Avanço nos meios de pagamentos
Independentemente do que vai acontecer em relação ao sistema de pagamento do Whatsapp, os pagamentos móveis via app vêm apresentando uma grande expansão, um movimento que deverá ser impulsionado no pós-Covid pelo mundo low touch, que evolui na esteira das preocupações dos consumidores com sua saúde.
De acordo com a segunda edição do estudo “Panorama dos meios de pagamento no varejo brasileiro”, desenvolvido pela Sociedade Brasileira de Varejo e Consumo (SBVC) em parceria com a OfferWise, a adoção de meios de pagamento como apps e carteiras digitais foi acelerado pela pandemia: 70% das empresas entrevistadas fizeram alguma mudança em sua estratégia de meios de pagamento nos últimos 12 meses e 58% modificaram suas estratégias para lidar com os efeitos do Covid-19. Carteiras digitais, parcerias com marketplaces e empresas de cashback e QR Codes são as principais respostas do varejo para lidar com os efeitos do coronavírus.
“O uso mais intenso de meios de pagamento digitais é positivo para a economia do País, pois aumenta a formalização do mercado e torna mais fácil alcançar a população desbancarizada”, analisa Eduardo Terra, presidente da SBVC. Para ele, carteiras digitais e pagamentos via app não são mais uma tendência, como eram na primeira edição do estudo, de 2018. “Não é exagero dizer que avançamos cinco anos em cinco meses. O Covid-19 acelerou a transformação digital do varejo e a adoção de novos hábitos pelos consumidores”, afirma Terra.

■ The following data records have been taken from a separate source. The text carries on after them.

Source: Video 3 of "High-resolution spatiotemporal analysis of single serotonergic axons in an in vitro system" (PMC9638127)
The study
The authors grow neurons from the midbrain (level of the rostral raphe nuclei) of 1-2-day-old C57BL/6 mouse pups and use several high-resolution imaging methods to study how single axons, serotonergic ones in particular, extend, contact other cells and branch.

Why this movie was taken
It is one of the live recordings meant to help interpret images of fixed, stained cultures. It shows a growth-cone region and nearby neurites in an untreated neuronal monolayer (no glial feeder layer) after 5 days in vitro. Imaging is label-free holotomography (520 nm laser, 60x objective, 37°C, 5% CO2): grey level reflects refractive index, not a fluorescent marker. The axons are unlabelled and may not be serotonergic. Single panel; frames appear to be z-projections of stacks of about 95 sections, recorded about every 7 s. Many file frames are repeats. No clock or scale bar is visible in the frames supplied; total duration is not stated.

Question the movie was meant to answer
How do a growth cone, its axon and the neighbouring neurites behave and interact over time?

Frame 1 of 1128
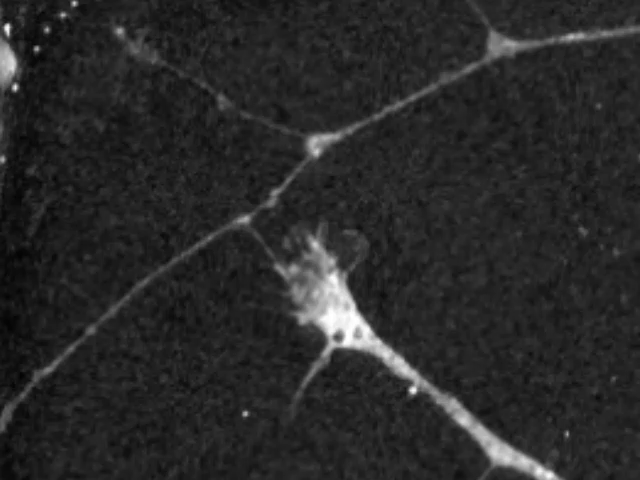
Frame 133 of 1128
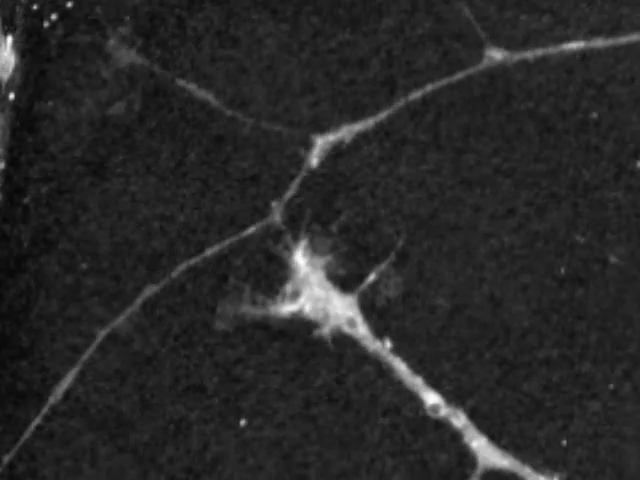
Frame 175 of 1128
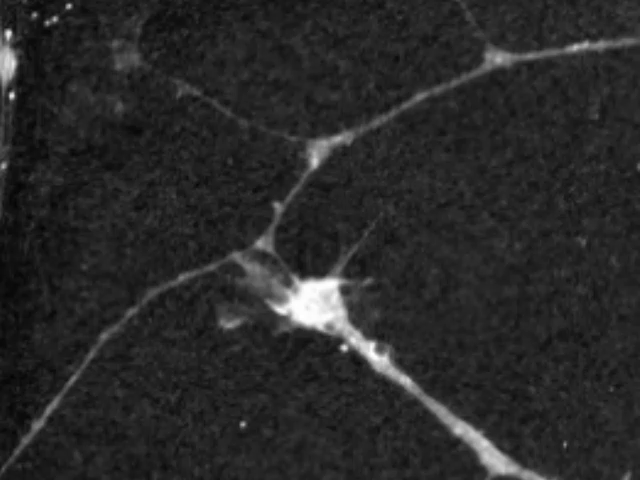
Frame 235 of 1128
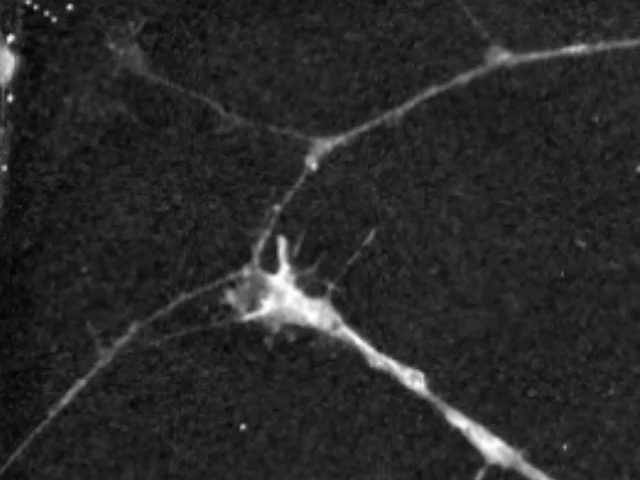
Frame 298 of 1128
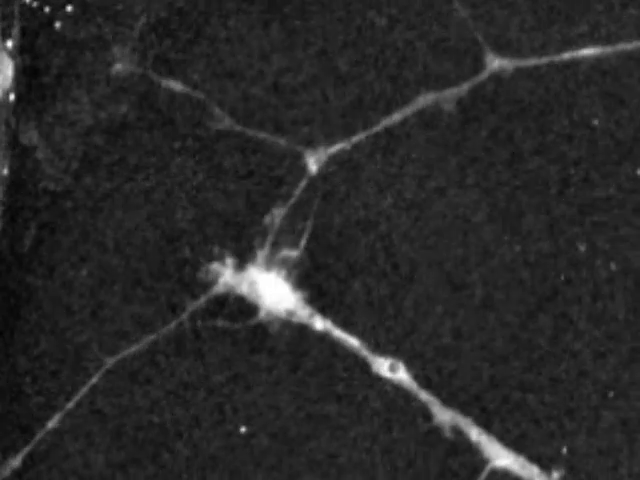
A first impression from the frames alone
The early nub and the later pivot particle are probably one substrate-fixed spot that repeatedly catches and releases the neighbour. Seen: after allowing for slow downward drift of the field, shared with an isolated background particle, the nub of frames 1-354 and the particle of frames 386-1126 occupy the same place. The arm runs through it early, lies beside it at about 386-547, bends on it at about 579-616, straightens, bends on it again at about 804-868, then leaves it behind from about 901. The notes treat these as two objects. Inference: a sticky particle or adhesion site on the glass sets where the neighbour kinks, and perhaps why the cone's early strands slid to that point. The nub's immobility would then report a local anchor and not stiffness of the neurite itself. Whether it is debris or an adhesion footprint left by the neurite is unknown.

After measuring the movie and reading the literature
One fixed spot holds, loses, regains a neurite
In one recording, a half-micrometre dot holds a neighbouring nerve fibre at a bend, lies bare for about five minutes while the fibre is pulled aside, holds a bend again when the fibre returns, and is finally left on a thin thread.

First, what cannot be settled: with no label and only a projected image, nothing here shows what the dot is made of or whether it sits on the glass. All that follows is one dot, one neurite and one loss and return.

When a growth cone drags a neighbouring fibre sideways, where does that fibre bend? Here, at a dot. The first reader suspected that an early nub and a later particle are one fixed object. The pixels support this. After registration on eight background particles (residual 0.1-0.4 px), the dot stays in a box of about 6 by 7 px throughout. It is hidden for about four scans and reappears within 2 px.

In all nine contact blocks where the fibre is clearly bent, the break lies within 6 px of the dot; these are stages of one episode and not independent cases. The bend is 10-14 degrees while the cone pulls one way. Then the fibre slips aside and the dot is bare for about 40 scans, five minutes, with a gap near 0.8 um at 540-580. Contact resumes at about frame 593. The fibre bends 24 degrees the same way, straightens, then bends 17-21 degrees the other way. The dot lies on the outer side of each bend, as something that holds the fibre would, and a passive post would not. From 877 the fibre leaves, a faint thread joins it to the dot, and the dot creeps 0.5 um towards it while reference particles move about 0.2 px.

Several results limit the story. At 579, which the reader counted as contact, the gap was still about 10 px. During the bare interval no thread as bright as the late one exists, which leaves sticky debris as a serious rival. At 833-847 the fibre had shifted as much at the dot as just above it, so it is the bend position and not immobility that singles out the dot. The cone's early strands stopped short of it. The return may have been a passive sweep.

The best explanation is an adhesion foot of the neurite. In Video 2 two of two beads on threads stay within about 3 px (without a drift reference), and the authors describe such feet and tethers. In Figure 8A they mark adhesion points near this region. What is left as new is one loss and one return at one site, absent from the two other live movies (0 of 2): a modest new case of a known kind. A membrane and adhesion stain, or the original z-stack, would separate foot from debris.

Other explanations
1. Sticky debris or coating particle (about 28%). For: other fixed particles lie in the field, the spot stood bare without a visible thread. Against: on the neurite from frame 1 and the bead of a thread at the end, though sticky debris could also draw out a thread.
2. Fragment left by the growing cone or a third process (about 8%). Against: present at frame 1, before the cone covered the site.
3. Two different objects (about 2%). Against: positions agree to about 2 px across the 4 hidden scans.
4. Passive post or no contact in z (about 2%). Against: the arm bends as if held from the outer side, in both directions, and a thread appears.
5. Registration artefact (under 1%). Against: residuals 0.1-0.4 px.
On the return itself: the cone may have swept the arm back passively; the -24 deg bend at the spot at 611-625 shows holding after return, not active catching.

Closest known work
PMC9638127 (opened): nearest. Same: fixed adhesion feet joined by stretchable tethers in the same cultures. Differs: shown on the advancing axon (Video 2); not a pulled neighbour, and no bare interval followed by bending at the same site. What is left as new is that one loss-and-return event.
PMC5478281 (opened, passages only): axon shafts zipper and unzipper as tension competes with axon-axon adhesion; substrate attachments and anchor points are mentioned. Differs: no tracked single substrate site lost and regained in the passages read.
PMC11473597, PMC9786993 (not opened, search openings only): vesicles on retraction fibres of migrating cells; a resemblance only.

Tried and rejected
Backward tracking and a free-width Gaussian fit: both drift onto the arm during overlap. First arm trace: showed the arm moving 4.5 px at the spot and equally from 6 to 36 px above it at 833-847, so displacement alone does NOT single out the spot then; replaced by the bend-position fit. Early cone strands sliding to the spot: they stop about 10-15 px below it, so a causal role is not shown. Hidden thread in the bare interval: none at the sensitivity that detects the late one. Video 2 debris references: tracker failed. Ten searches returned no closer case in titles and openings; a limited search.

O estudo fez uma radiografia dos principais meios de pagamento que são utilizados por consumidores e empresas do setor, mostrando que os meios digitais ganharam espaço nos últimos dois anos. Atualmente, 21% dos consumidores realizam pagamentos via aplicativo, índice que era de apenas 4% em 2018. A opção de pagamento móvel é oferecida por 62% das empresas, conta 13% há dois anos.
A pandemia também provocou uma aceleração no uso de meios alternativos, como o cashback, que saltou de 17% para 25%. Cupons de descontos e programas de fidelidade mantiveram índices semelhantes ao da edição anterior do estudo (31% e 22%, respectivamente). Por outro lado, 43% dos consumidores entrevistados dizem não usar nenhum desses meios de pagamento. “Essa é uma oportunidade para o varejo se fazer mais presente na vida dos clientes, oferecendo conveniência e vantagens financeiras como forma de criar um relacionamento mais sólido”, comenta o presidente da SBVC.
O estudo mostra que o tipo de pagamento utilizado pelos clientes varia conforme o tipo de compra e produto: normalmente, bens duráveis são pagos com cartão de crédito (muitas vezes parcelado), enquanto para as compras de consumo imediato o pagamento nas lojas físicas é realizado com cartão de débito ou dinheiro.
Para as compras online, o cartão de crédito é o principal meio. “A relevância do meio de pagamento é muito mais cultural do que tecnológica, e a sua evolução dependerá do comportamento das próximas gerações (nativas digitais) e de sua aceitação de meios de pagamento mais convenientes, integrados ao smartphone ou a wearables“, afirma Terra.